Sempat Membaik, Harga Sawit Kembali Terjun Bebas
Jambi, Mediator
Pasca pencabutan larangan ekspor minyak sawit mentah (CPO) dan turunannya pada 23 Mei lalu, harga sawit terkerek naik perlahan-lahan hingga menyentuh kisaran angka Rp 1.800 perkilonya. Namun saat ini harga sawit kembali terjun bebas dikisaran harga seribu rupiah. Petani pun kembali bersiap “gantung dodos” berharap harga kembali naik.
Panitia Penetapan Harga TBS Sawit Dinas Perkebunan Provinsi Jambi, Putri Rainun, melalui keterangan persnya merilis harga minyak sawit mentah (Crude Palm Oil/CPO) di Jambi pada periode 10-16 Juni 2022 kembali mengalami penurunan senilai Rp331 dari Rp11.070 menjadi Rp10.739 per kilogram, sedangkan Tanda Buah Segar (TBS) sawit juga turun Rp99 dari Rp2.040 jadi Rp1.941 per kilogram.
“Sementara itu untuk harga inti sawit pada periode kali ini juga mengalami penurunan Rp25 dari Rp6.537 per kilogram menjadi Rp6.512 per kilogram,” kata dia dalam rilisnya.
Penetapan harga CPO, TBS, dan inti sawit, merupakan kesepakatan tim perumus dalam satu rapat yang dihadiri para pengusaha koperasi dan kelompok tani sawit setempat dan berdasarkan peraturan menteri dan peraturan gubernur.
Berikut selengkapnya, harga TBS untuk usia tanam tiga tahun yang ditetapkan untuk periode kali ini adalah Rp1.941 per kilogram, usia tanam 4 tahun Rp2.061 per kilogram, usia tanam 5 tahun Rp2.157 per kilogram, usia tanam 6 tahun Rp2.248 per kilogram, dan usia tanam 7 tahun Rp2.305 per kilogram.
Kemudian untuk usia tanam 8 tahun senilai Rp2.353 per kilogram, usia tanam 9 tahun Rp2.400 per kilogram, usia tanam 10 sampai dengan 20 tahun Rp2.471 per kilogram, usia 21 hingga 24 tahun Rp2.395 per kilogram dan di atas 25 tahun Rp2.283 per kilogram.

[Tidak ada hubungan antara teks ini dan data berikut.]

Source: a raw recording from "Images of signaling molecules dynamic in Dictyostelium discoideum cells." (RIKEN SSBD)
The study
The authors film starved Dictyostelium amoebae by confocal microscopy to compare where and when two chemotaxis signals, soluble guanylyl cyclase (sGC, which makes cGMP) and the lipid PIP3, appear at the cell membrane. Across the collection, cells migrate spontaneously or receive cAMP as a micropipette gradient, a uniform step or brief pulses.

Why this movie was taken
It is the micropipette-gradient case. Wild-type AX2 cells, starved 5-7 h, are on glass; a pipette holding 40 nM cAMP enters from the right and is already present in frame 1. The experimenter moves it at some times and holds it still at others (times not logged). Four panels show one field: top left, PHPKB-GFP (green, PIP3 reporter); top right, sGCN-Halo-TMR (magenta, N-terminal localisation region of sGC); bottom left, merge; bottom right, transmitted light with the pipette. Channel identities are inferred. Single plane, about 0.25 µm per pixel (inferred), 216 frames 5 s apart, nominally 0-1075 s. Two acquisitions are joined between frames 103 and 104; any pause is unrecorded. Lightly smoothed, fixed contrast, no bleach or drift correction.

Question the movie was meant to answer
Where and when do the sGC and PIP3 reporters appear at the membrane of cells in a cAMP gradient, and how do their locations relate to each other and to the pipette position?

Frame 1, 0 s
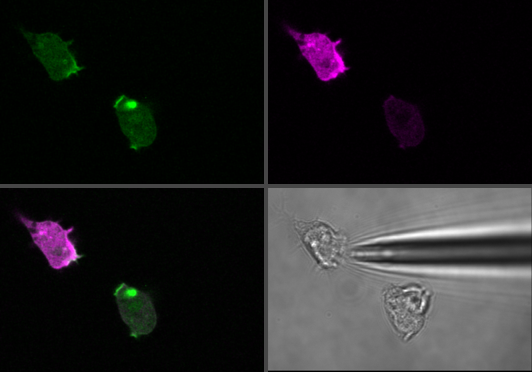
Starved Dictyostelium amoebae chemotax by reading extracellular cAMP through G-protein-coupled receptors spread over their surface. In other work, receptor activation drives Ras and PI3K to make PIP3, which recruits PH-domain proteins and promotes actin-driven protrusion, while soluble guanylyl cyclase makes cGMP, which supports myosin II at the rear and sides. Guanylyl cyclase also moves to the leading edge through its N-terminal region. Here PHPKB-GFP reports PIP3 and sGCN reports where the cyclase docks, not how much cGMP it makes. Moving the cAMP pipette tests whether both signals follow the gradient together.

The cells are already responding. The cell at the pipette tip is polarised, with a thin tail pointing away and small projections on the side facing the source. PIP3 reporter lines that front, and sGCN is also enriched there, giving overlap in the merge, although its cytosolic level is high. The second cell has PIP3 reporter on a curved edge roughly facing the tip, an intense spot just inside it, and a smaller patch at the opposite end. The spot may be a macropinocytic cup or a folded ruffle, so not all PIP3 need be gradient-driven. This cell's sGCN is dim, probably from low expression or labelling, so weak recruitment could be missed.

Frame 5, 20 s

Kondisi ini membuat sejumlah petani kembali mengeluh dan terpaksa kembali “gantung dodos” agar tidak mengalami kerugian yang lebih besar lagi.
“Harga sawit sempat membaik pasca pencabutan larangan eksport , sekarang kembali turun, padahal kita butuh uang untuk menghadapi hari raya Qurban. Belum lagi kita juga harus bayar upah potong, angkut-angkut dan juga bensin mobil. Semua kan mau lebaran, sementara sawit dak ada hargonyo. Sementara harga-harga kebutuhan pokok justru naik. Double mumet lah,” kata Muhammad, warga Sekernan, sembari tersenyum kecut.

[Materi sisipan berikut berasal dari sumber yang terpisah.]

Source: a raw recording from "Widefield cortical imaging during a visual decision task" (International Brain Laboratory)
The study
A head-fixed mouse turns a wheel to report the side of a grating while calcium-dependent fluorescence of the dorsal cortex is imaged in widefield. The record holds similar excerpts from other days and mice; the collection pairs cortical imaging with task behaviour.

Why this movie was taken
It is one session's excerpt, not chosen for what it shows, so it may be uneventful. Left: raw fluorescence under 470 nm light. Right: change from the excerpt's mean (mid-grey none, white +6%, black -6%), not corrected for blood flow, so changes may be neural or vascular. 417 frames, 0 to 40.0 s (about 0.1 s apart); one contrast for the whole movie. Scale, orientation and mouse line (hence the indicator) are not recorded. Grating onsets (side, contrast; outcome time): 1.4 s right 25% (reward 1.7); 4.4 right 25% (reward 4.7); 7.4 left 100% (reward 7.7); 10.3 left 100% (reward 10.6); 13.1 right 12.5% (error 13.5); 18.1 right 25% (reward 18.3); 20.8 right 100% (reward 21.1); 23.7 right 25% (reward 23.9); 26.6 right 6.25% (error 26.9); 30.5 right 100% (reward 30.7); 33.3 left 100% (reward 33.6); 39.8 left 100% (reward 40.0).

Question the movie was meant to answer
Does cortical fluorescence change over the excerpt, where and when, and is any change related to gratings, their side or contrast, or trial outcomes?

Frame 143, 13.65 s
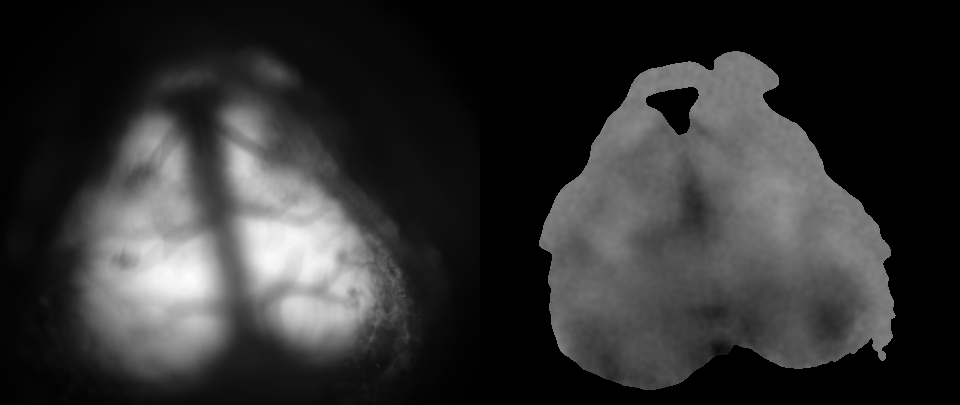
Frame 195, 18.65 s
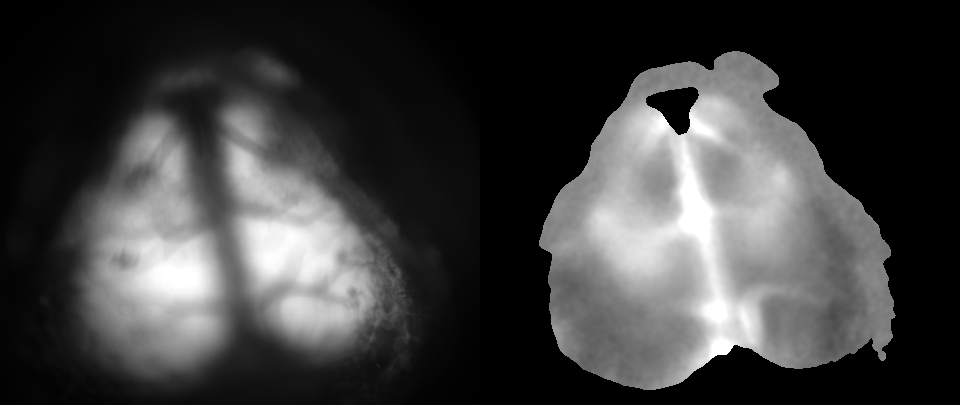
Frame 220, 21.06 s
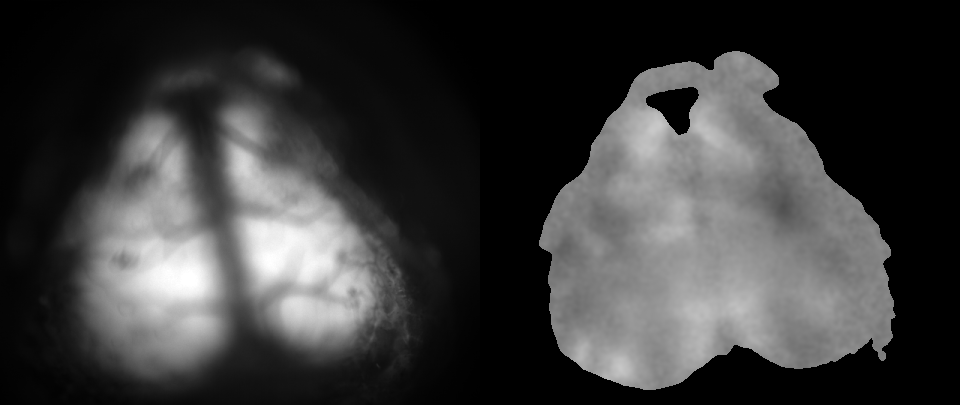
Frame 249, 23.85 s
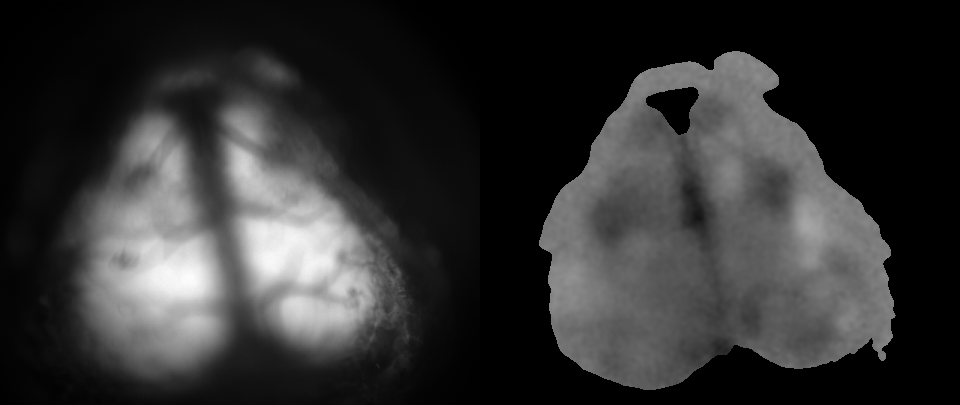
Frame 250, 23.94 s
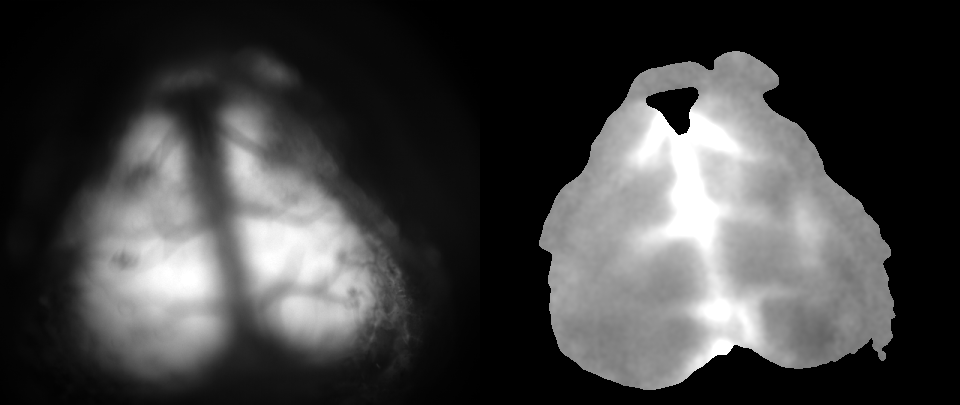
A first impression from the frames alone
Large veins flip from dark to bright within about 0.1 s at answers, with a sign that simple straining does not predict. Frames: at 13.46 and 23.94 s the sinus goes from below its mean to above +6% within about one frame, across its full width. Similar rises accompany all twelve answers, including both errors. Similar flips at 2.60, 24.90 and 29.42 s have no answer. Knowledge: flow recruited by local firing takes far longer, and more blood absorbs more light. Inference: bracing that raises venous pressure should fill the sinus and darken it, so brightening needs blood expelled, the sinus compressed by brain moving toward the skull, or an optical change from vertical motion. My earlier 'bracing raises venous pressure' account leaves this sign unexplained. If the link holds, the sinus could serve as a built-in movement signal and a strong contaminant of uncorrected task-aligned maps.

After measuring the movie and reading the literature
Midline brain veins lighten when mice answer
At 55 of 62 answers in six movies from four mice, the image of the large midline vein lightened sharply, within about 0.1-0.2 s where the timing is clearest; loss of blood squeezed out by movement is the likeliest cause but was not tested.

The cause could not be tested: these movies hold no blood-volume channel, lick, wheel or depth record, and the one available test for vein narrowing found none. What follows separates the event, which is clear, from its mechanism, which is inferred.

When mouse FD_21 answered, the dark sagittal sinus and veins running into it lightened within one or two frames. The sinus went from -2.8 to +7.2% at 13.46 s and -3.4 to +7.4% at 23.94 s. All 12 answers in this movie, 33 of 33 in this mouse's three movies, and 55 of 62 across four mice show a jump above 5%. FD_28 does so at only 5 of 10. Large steps are not confined to answers: 55 of 105 fall at outcomes and 20 stand apart.

Dark pixels exaggerate percentages, so I checked counts. The sinus gained more than cortex beside it in four of four main-movie events and in the largest steps of five other movies, but the frontal sinus gained only as much as its borders. Fast-change maps outline sinus and tributaries in five of five movies mapped.

Duration differs by outcome. After rewards the sinus stayed above its mean in 25 of 25 FD_21 trials, against 1 of 7 errors. FD_14 (7/7 vs 0/2) and FD_24 (7/7 vs 0/3) agree by that measure, although FD_24 is not significant relative to baseline. FD_28 goes the other way, 1/8 vs 2/2. Licking is a natural suspect, unmeasured here.

Blood absorbs light, so less blood along the midline is the simplest account. Lateral shifts were under 0.2 px and field edges moved about a fifth as much as the sinus, which argues against motion or a lamp step. Fine detail was not lost more than coarse, against defocus, though the images are soft and the same result fits added haze. Scattered cortical light surely contributes; it does not easily explain a sinus that falls to baseline while cortex stays raised. Axial brain motion remains open and could do the squeezing.

The sign is not surprising. Draining veins lose haemoglobin early at locomotion onset, intracranial pressure rises before locomotion and with twitches, and most dural vessels constrict in running. Left as new are the single-trial, answer-locked form and its unequal duration after reward and error. I judge it a new case of a known kind, mainly a caution: uncorrected midline maps can carry a fast, outcome-dependent signal that need not be neural.

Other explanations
1. Cortical light or haze scattered into the sinus, about 15%. For: cortex and sinus rise together; frontal-band count gain is equal; contrast loss nearly equal at all scales is also what added haze predicts; a 24 px blur term raises event R2 from 0.17-0.40 to 0.31-0.54. Against: sinus gains more counts than both sides in the largest steps of 5 of 5 other movies and in 4 of 4 main events tabulated, and falls faster than cortex. Caveat: the a check steps were chosen on the sinus, which favours it.
2. Defocus or axial brain motion without blood change, about 12%. For: vessel contrast falls with sinus brightness (r to -0.97); brain structures shift about 0.06 px. Against: fine detail (1-2 px) is not lost more than coarse (8-16 px): 0.64 vs 1.36, 0.96 vs 1.95, 1.29 vs 1.37% per +10% sinus in 3 movies; edge speckle falls 0.6%, right visual cortex 5.9%. But left posterior cortex falls only 1.9%, and images are soft, so this is not decisive. Axial motion may also accompany compression.
3. Lamp or screen light, <3%. For: off-brain background follows the sinus in main (r 0.78). Against: edge slope is only 0.16-0.23% per 1%.
4. Lateral motion, <3%: adds 0-0.06 R2.
5. Slow neurovascular or oxygenation response, <3%: too fast and brief.
6. Lock to the grating or tone, not movement: unresolved. FD_21 onset and outcome differ by 0.1-0.4 s; in FD_24 the steps scatter around both (SD 0.35 and 0.59 s).

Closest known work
Nearest opened: PMC11931294 (Eyre 2025): early fall in total haemoglobin in veins draining to the sagittal sinus and in meningeal veins at locomotion onset; ICP compression suggested, not measured. Same: vessel class, sign, movement context. Differs: treadmill locomotion, multi-wavelength spectroscopy of a local window, event averages. Left as new: visible on single trials, locked to choice answers, along the whole exposed sinus, and longer after rewards than errors in three of four mice. It also says a kHz two-photon study saw sharp constrictions of large veins near the sinus, not correlated with behaviour (not opened).
PMC4181491 (Gao and Drew abstract; opened): 29 of 40 dural vessels constricted in locomotion, peak -11.2%. Their 2016 full paper, PMC4764666, was unavailable.
PMC8802326 (opened in passages): ICP rises before locomotion and with twitches.
PMC12119086 (opened in passages): GFP brightening at locomotion onset attributed to vasoconstriction; chewing and licking move the brain.
Garborg 2025 bioRxiv: citation seen in a check, not opened.

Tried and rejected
Tests that could not be run: blood-volume channel, wheel, lick or body alignment, axial position, true sinus diameter. Came out against or neutral: trough narrowing (none), frontal-band count excess (none), answer exclusivity (55 of 105 large steps), FD_28 reward/error contrast (reversed), FD_24 sustained difference (p=0.38), lock to onset versus outcome (unresolved).
Processing: nothing was projected or trial-averaged to make the single-trial steps. The percentage panel exaggerates change in the dark sinus and clips at 6%, and the excerpt mean decides where "dark" becomes "bright"; raw counts in the left panel keep the step. At 10.4 Hz in 8 bits, rise time is known only to one or two frames and faster pulses alias. How frames were sampled from the raw recording is not stated. Post-reward spectrum peaks near 3.2 Hz in main, differs elsewhere: no rhythm claimed. A check returned nothing; rerun as checks. Trials were treated as independent; only 14 errors, four mice.

Untuk menekan kerugian yang lebih besar, Muhammad berserta petani sawit lainnya akhirnya membiarkan buah kelapa sawit rontok di batang alias tidak di panen.
“Kemarin harganya memang sudah mulai naik tapi belum cocok hanya habis untuk biaya panen saja. Jadi kami belum lagi panen. Tunggu sampai harga dua ribuan seperti didaerah lain, baru kami mulai panen lagi,” katanya.
Tidak hanya petani, keluhan juga datang dari pemegang Delivery Order (DO) sawit yang mengaku klimpungan karena saat membeli dari petani harganya tinggi namun setelah di setor ke pabrik ternyata harga jual anjlok drastis.
“Belum lagi upah biaya bongkar muat sawit ke mobil, bensin, dan biaya lain untuk menampung sawit. Sekarang kami menunggu informasi pencairan dari pabrik, kalau belum ada info pencairan kita belum berani bayaran takut nambok dan tambah rugi lagi,” katanya.
Meskipun demikian, Ia mengaku tetap menerima sawit dari petani, tentunya dengan harga yang berlaku saat ini. Ia juga menambahkan jika jumlah sawit dari petani jauh berkurang lantaran petani banyak yang masih enggan memanen sawitnya.